By default, the coreupdate Kubernetes Service will be available on port 30002 on every node in the Kubernetes cluster. If this port conflicts with an existing Kubernetes Service, simply modify the sample configuration file and change the value of NodePort.

Advanced Configuration

Securing CoreUpdate with TLS

Start by downloading the alternate replication controller available alongside this guide.
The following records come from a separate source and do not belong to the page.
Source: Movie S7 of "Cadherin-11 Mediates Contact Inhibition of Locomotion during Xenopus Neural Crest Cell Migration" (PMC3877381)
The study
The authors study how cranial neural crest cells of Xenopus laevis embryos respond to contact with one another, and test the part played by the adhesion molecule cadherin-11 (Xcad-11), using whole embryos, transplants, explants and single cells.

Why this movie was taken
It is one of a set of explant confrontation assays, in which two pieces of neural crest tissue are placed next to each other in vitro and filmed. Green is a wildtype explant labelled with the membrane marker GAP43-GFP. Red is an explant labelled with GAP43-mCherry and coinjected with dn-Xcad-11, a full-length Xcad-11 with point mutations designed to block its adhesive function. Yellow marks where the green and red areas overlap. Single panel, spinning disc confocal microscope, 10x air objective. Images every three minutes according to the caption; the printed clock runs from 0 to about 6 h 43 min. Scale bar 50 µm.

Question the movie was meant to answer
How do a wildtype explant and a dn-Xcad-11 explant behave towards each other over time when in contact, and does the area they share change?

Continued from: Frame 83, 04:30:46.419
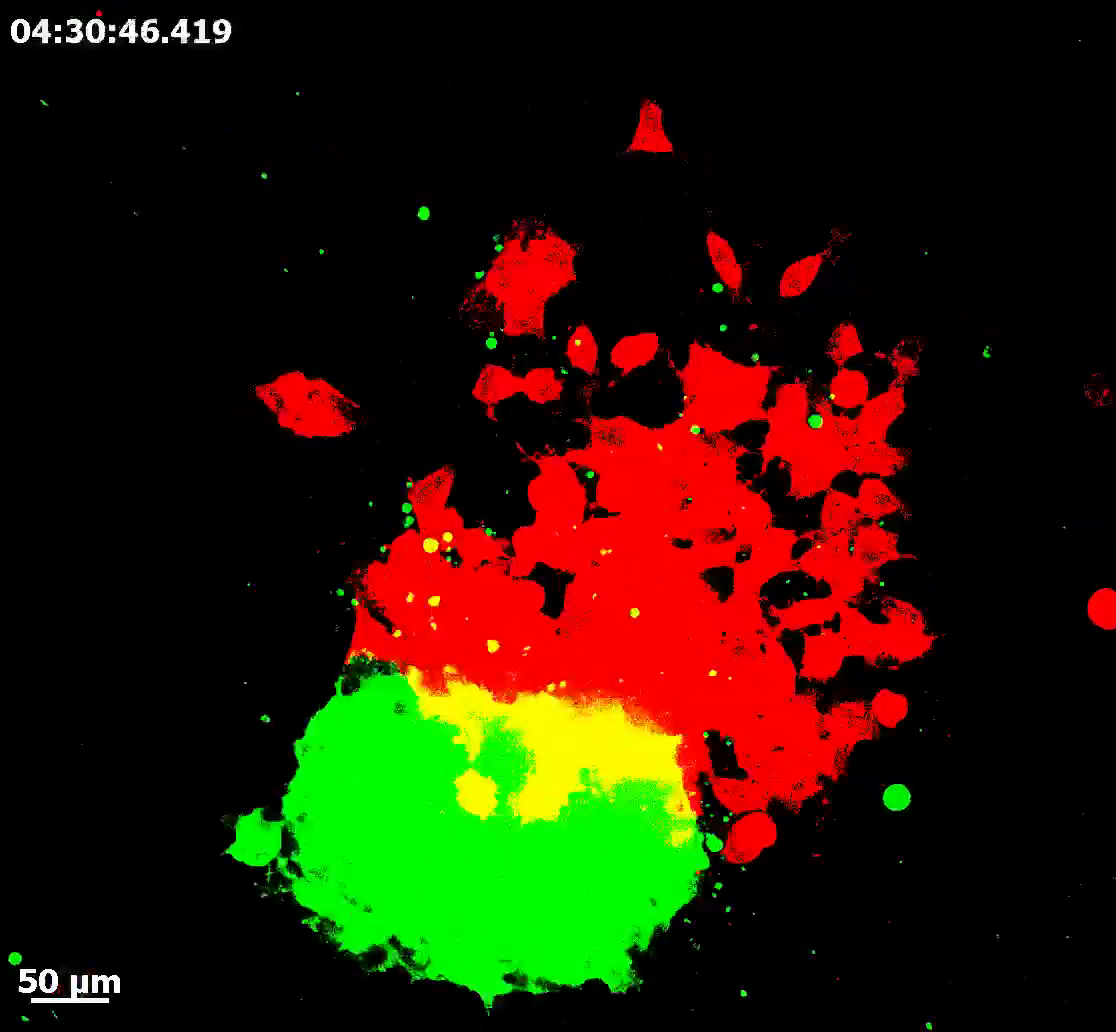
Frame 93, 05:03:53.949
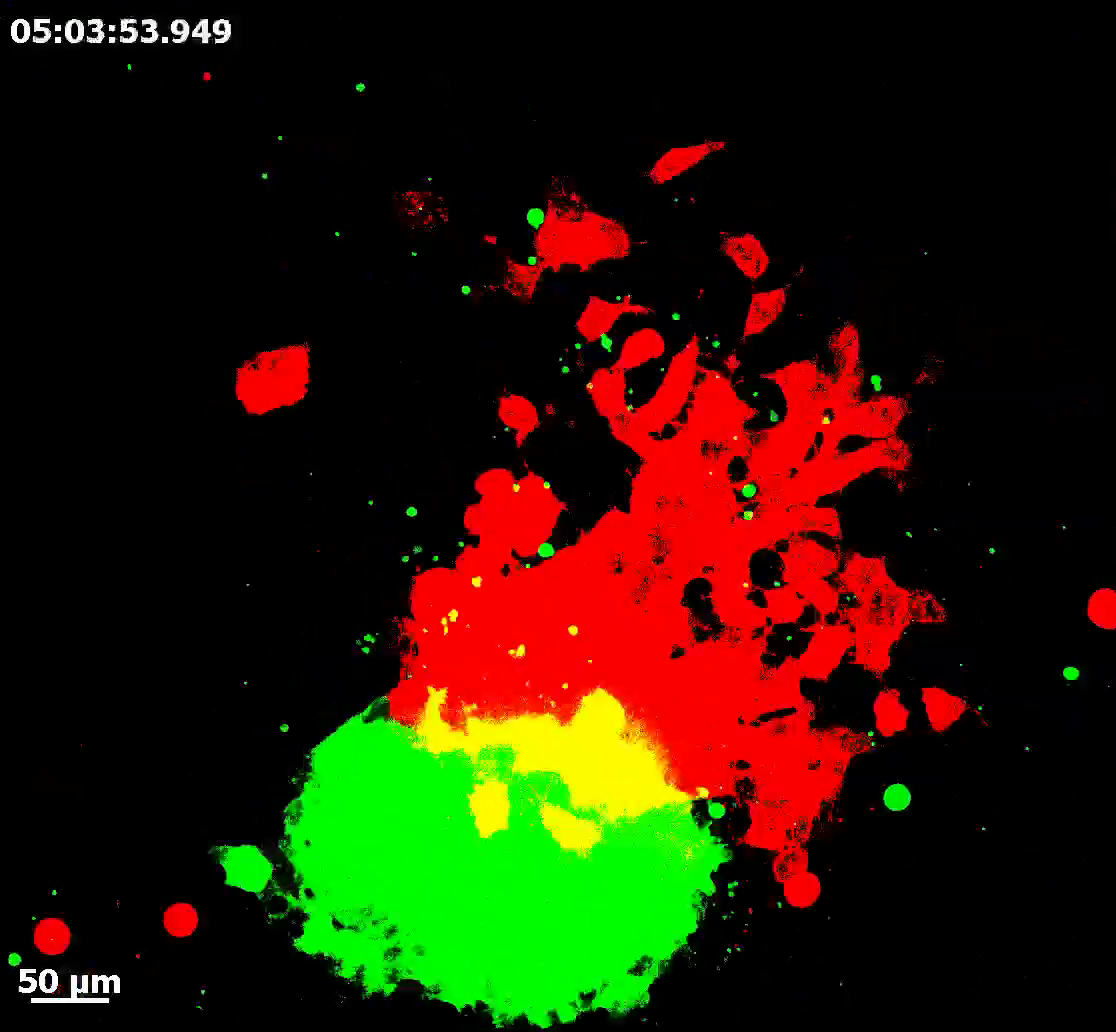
The wildtype cells continue backing away, more slowly, while the dn-Xcad-11 cells follow, so the shared zone is moving rather than growing. Wildtype cells withdrew most of their contact edge by only about 5–15 µm, and by up to about 30 µm at the far corner, though one lobe held its ground. Their opposite free edge advanced about 10–20 µm in most places. One wildtype cell or small cluster there stands slightly apart but stays loosely tethered, so that explant is not wholly coherent.

Mutant cells advanced their inner front by roughly 15–20 µm beside that retreat. Their broad finger repeatedly opened and rejoined, and its tip is now an almost or fully detached island, near an older island that has crept only about 10–15 µm. Deep entry therefore seems to happen in short bursts, probably as single cells or small clusters.

Two outer mutant cells touched by 4:37 and parted by 4:54. This would fit some remaining contact inhibition between mutants, but they stayed close, and another outlying cell turned back about 30 µm toward the group, so random motility could explain both.

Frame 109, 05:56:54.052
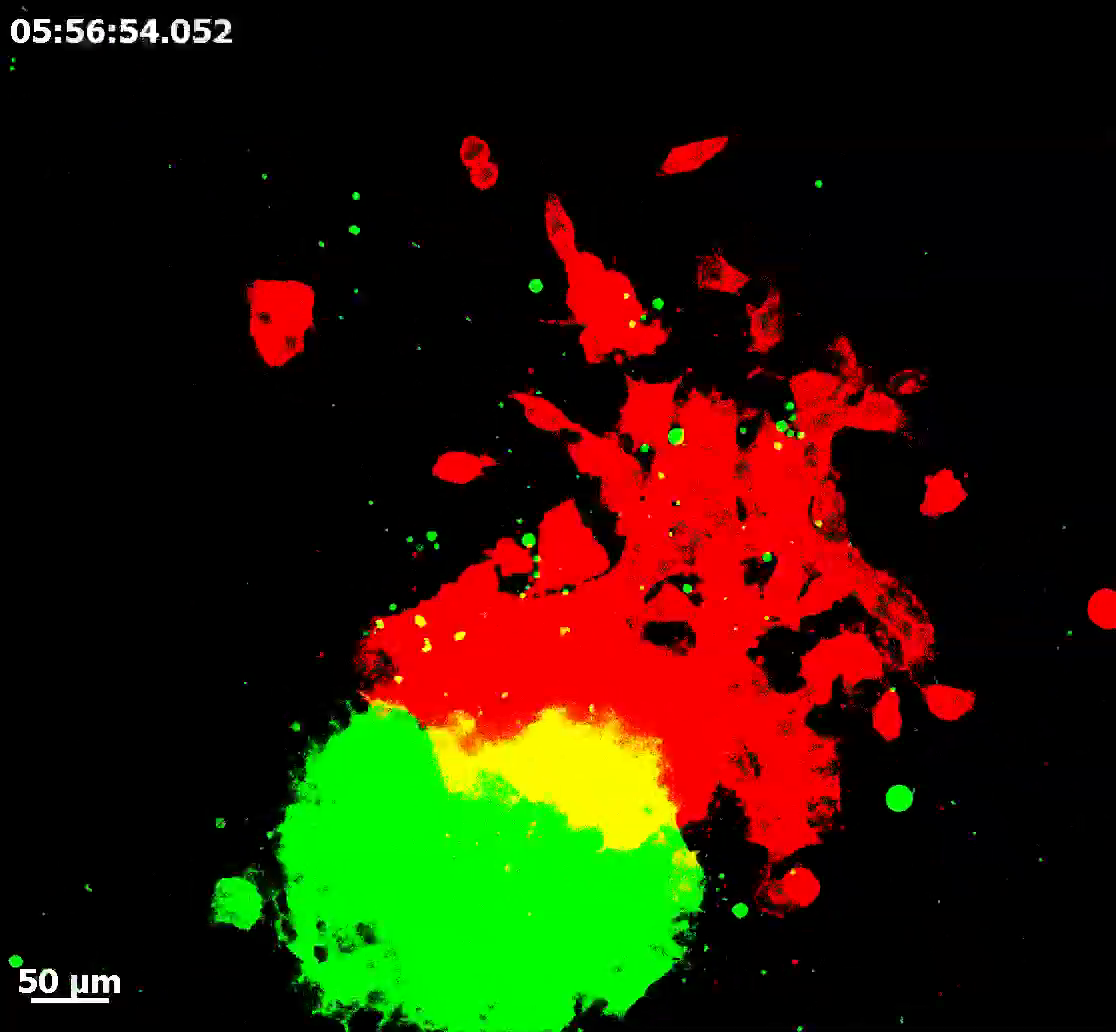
The dn-Xcad-11 cells have consolidated their foothold rather than gone deeper. The older island rejoined the main front by about 5:10; the newer one joined, separated again around 5:20 and rejoined by about 5:24. The gaps between filled by 5:40; one finger then drew back, leaving a compact band, about 65 µm at its deepest, of roughly unchanged area. Isolation of invading cells is therefore reversible.

Wildtype cells withdrew most of their contact edge by less than 10 µm, and by up to about 15–25 µm locally. At the far corner, which moved back about 10 µm, a gap widened because the neighbouring mutant lobe did not follow, so pursuit is uneven and wildtype retreat need not be caused by mutant pushing. The wildtype explant now leaves the field, hiding its free-edge advance; its loosely attached outer cell stays nearby.

Outside the contact, some mutants scatter while others regroup and close clefts. One outlying spread cell rounded up by 5:40 and became two small, touching round cells by 5:57, probably a division, though fragmentation during death is possible.

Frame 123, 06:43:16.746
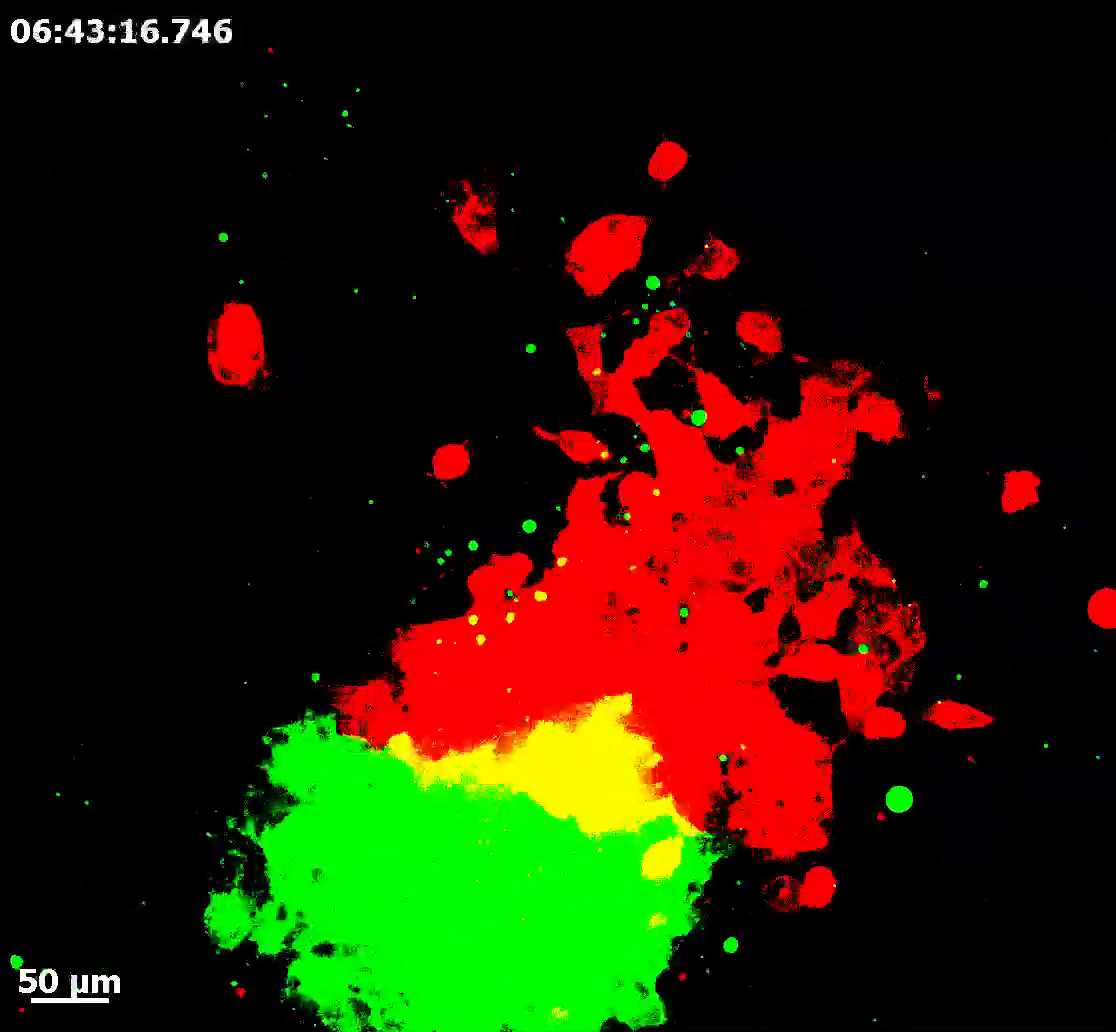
The dn-Xcad-11 cells end the movie still overlapping the wildtype explant, with another small group breaking in. From about 6:13 they extended a finger at the far corner, and by 6:43 its tip had pinched off as a roughly 25 µm island. They also largely filled the gap there, so their failure to follow was temporary. Elsewhere their inner front barely advanced.

Wildtype cells shifted their opposite corner about 40 µm sideways and withdrew the nearby contact edge by about 20 µm, yet pushed a pointed lobe a similar distance into the mutants after 6:26. Their retreat is therefore a bias, not absolute. Overall, the shared area remains about 45% larger than at the start but about a fifth below its early peak, and has been nearly steady since about 4:00. That persistence would fit weakened contact inhibition in mutants, although layering remains unresolved.

Outside the contact, a mutant cluster split into single cells, some of which relinked into branches. The suspected daughter pair lost its rounded shape by about 6:03 and almost vanished by 6:10, but patchy signal returned there from 6:20, and a thinly spread cell lies there at the end. The parent cell was similarly faint when spread, so flattening after division is plausible; a neighbouring cell moved into the same place, so death cannot be excluded.

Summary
Cranial neural crest cells migrate collectively, balancing cadherin adhesion against contact inhibition of locomotion, which in other work makes colliding cells collapse protrusions and turn away and keeps touching explants from mixing (PMC4552721). Here wildtype and dn-Xcad-11 groups began already overlapping, up to about 40 µm deep. By 1:20–1:30 dn-Xcad-11 cells had deepened the overlap to about 90–100 µm in places and nearly doubled its area. From about 2:10 the wildtype cells mostly withdrew their contact edge while advancing on their free side, and the mutants usually followed, carrying the contact zone well over 100 µm toward the wildtype side by 6:43. Overlap area shrank between about 3:24 and 3:57 as wildtype cells withdrew faster than mutants followed, then stayed nearly constant, even when mutant fingers went deep again at 4:30. Mutant cells or small clusters broke into the wildtype explant around 2:41, 4:30–5:03 and 6:43; the earlier ones rejoined the front by about 5:24. Mutants also scattered outward, with frequent regrouping, while wildtype cells stayed largely coherent. Weakened contact inhibition toward wildtype cells would explain the mutants' persistence, but the wildtype retreat has other possible causes.

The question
The movie answers this partly. The dn-Xcad-11 cells enter and stay within wildtype territory, whereas the wildtype cells tend to retreat, although they pushed lobes into the mutants early and again after 6:26. The shared area grows from about 6,000 to 11,000 µm² by about 1:20, holds until about 3:24, falls to about 9,000 µm² by 3:57 and stays there. So overlap persists rather than expanding steadily. In the study's wildtype pair the overlap is much smaller, rising from about 1,000 to 3,500 µm² over five hours, or 4% to 11% of the green-labelled explant, against a peak near 25% here. Yet its net gain over five hours is similar; what differs here is the large overlap from the first frame and the fast early rise. The flat signal cannot separate intermingling from layering, and without repeat explants the behaviour cannot be firmly assigned to lost cadherin-11 adhesion.

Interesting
1. The wildtype group retreats while the mutants follow, resembling the chase-and-run described between neural crest and placodes, where attraction to Sdf1 combines with contact repulsion (PMC7012813). In the wildtype pair neither group backed away: their centres stayed about 140 µm apart, whereas here they separated from about 147 to at least 195 µm. Asymmetric contact inhibition is one reading, with low to moderate confidence; wildtype spreading, whole-explant drift or mutant attraction, perhaps through C3a (PMC3272547), are alternatives. Rac and RhoA biosensors at the contact, and pairs with a C3a receptor block in the mutants, would help separate them.

2. An invading mutant island travelled about 65 µm before 3:07, then stalled. Surrounding wildtype contacts may remove its free edge, or it may have changed layer. Confidence is low. Confocal z-stacks with sparse nuclear labelling would show its depth, cell number and neighbours.

3. Mutant cells scatter at their free edge but close clefts behind the contact, making a compact front by 6:43, whereas both groups of the wildtype pair stay almost whole for five hours. Scattering need not mean only weak adhesion: neural crest explants disperse through contact inhibition (PMC4552721), so mutants may still repel one another while failing to stop at wildtype cells. Position, remaining N-cadherin or crowding could also set cohesion. The pattern is clear, but the cause is uncertain. N-cadherin imaging, graded knockdown, and a dn-Xcad-11 explant cultured alone would test whether wildtype contact is needed.

This replication controller expects an additional secret named coreupdate-tls-secret. The secret must contain a TLS certificate and key based on the following template:

apiVersion: v1
kind: Secret
metadata:
  namespace: coreupdate
  name: coreupdate-tls-secret
data:
  cert: {BASE64CERT}
  key: {BASE64KEY}

Base64-encode the TLS certificate and key, replacing {BASE64CERT} and {BASE64KEY} in the above template, respectively. Save this file as coreupdate-tls-secret.yml.

When you construct your CoreUpdate config file, be sure to set the following options:

TLS_CERT_FILE: /etc/coreupdate-tls/cert
TLS_KEY_FILE: /etc/coreupdate-tls/key

From here, continue with the normal deployment process, being sure to create the coreupdate-tls-secret in Kubernetes, and to use the alternate replication controller. It is also suggested to use port 443 instead of port 80 when creating the necessary Kubernetes service object.

Reconfigure CoreUpdate

In the event that CoreUpdate needs to be reconfigured, take the following steps:

  1. Make any changes to the CoreUpdate config file, then construct a new config secret based on the template used during the initial deploy.
  2. Replace the existing config secret object in Kubernetes with the new object:

     $ kubectl replace -f coreupdate-config-secret.yml
     replicationcontrollers/coreupdate-app
    
  3. Scale the replication controller down to zero, causing all existing pods to be destroyed:

     $ kubectl scale --namespace=coreupdate scale --replicas=0 rc coreupdate-app
     scaled
    
  4. Now, scale the replication controller back up to size of one or more:

     $ kubectl scale --namespace=coreupdate scale --replicas=1 rc coreupdate-app
     scaled
    

At this point, CoreUpdate should be deployed using the new config secret.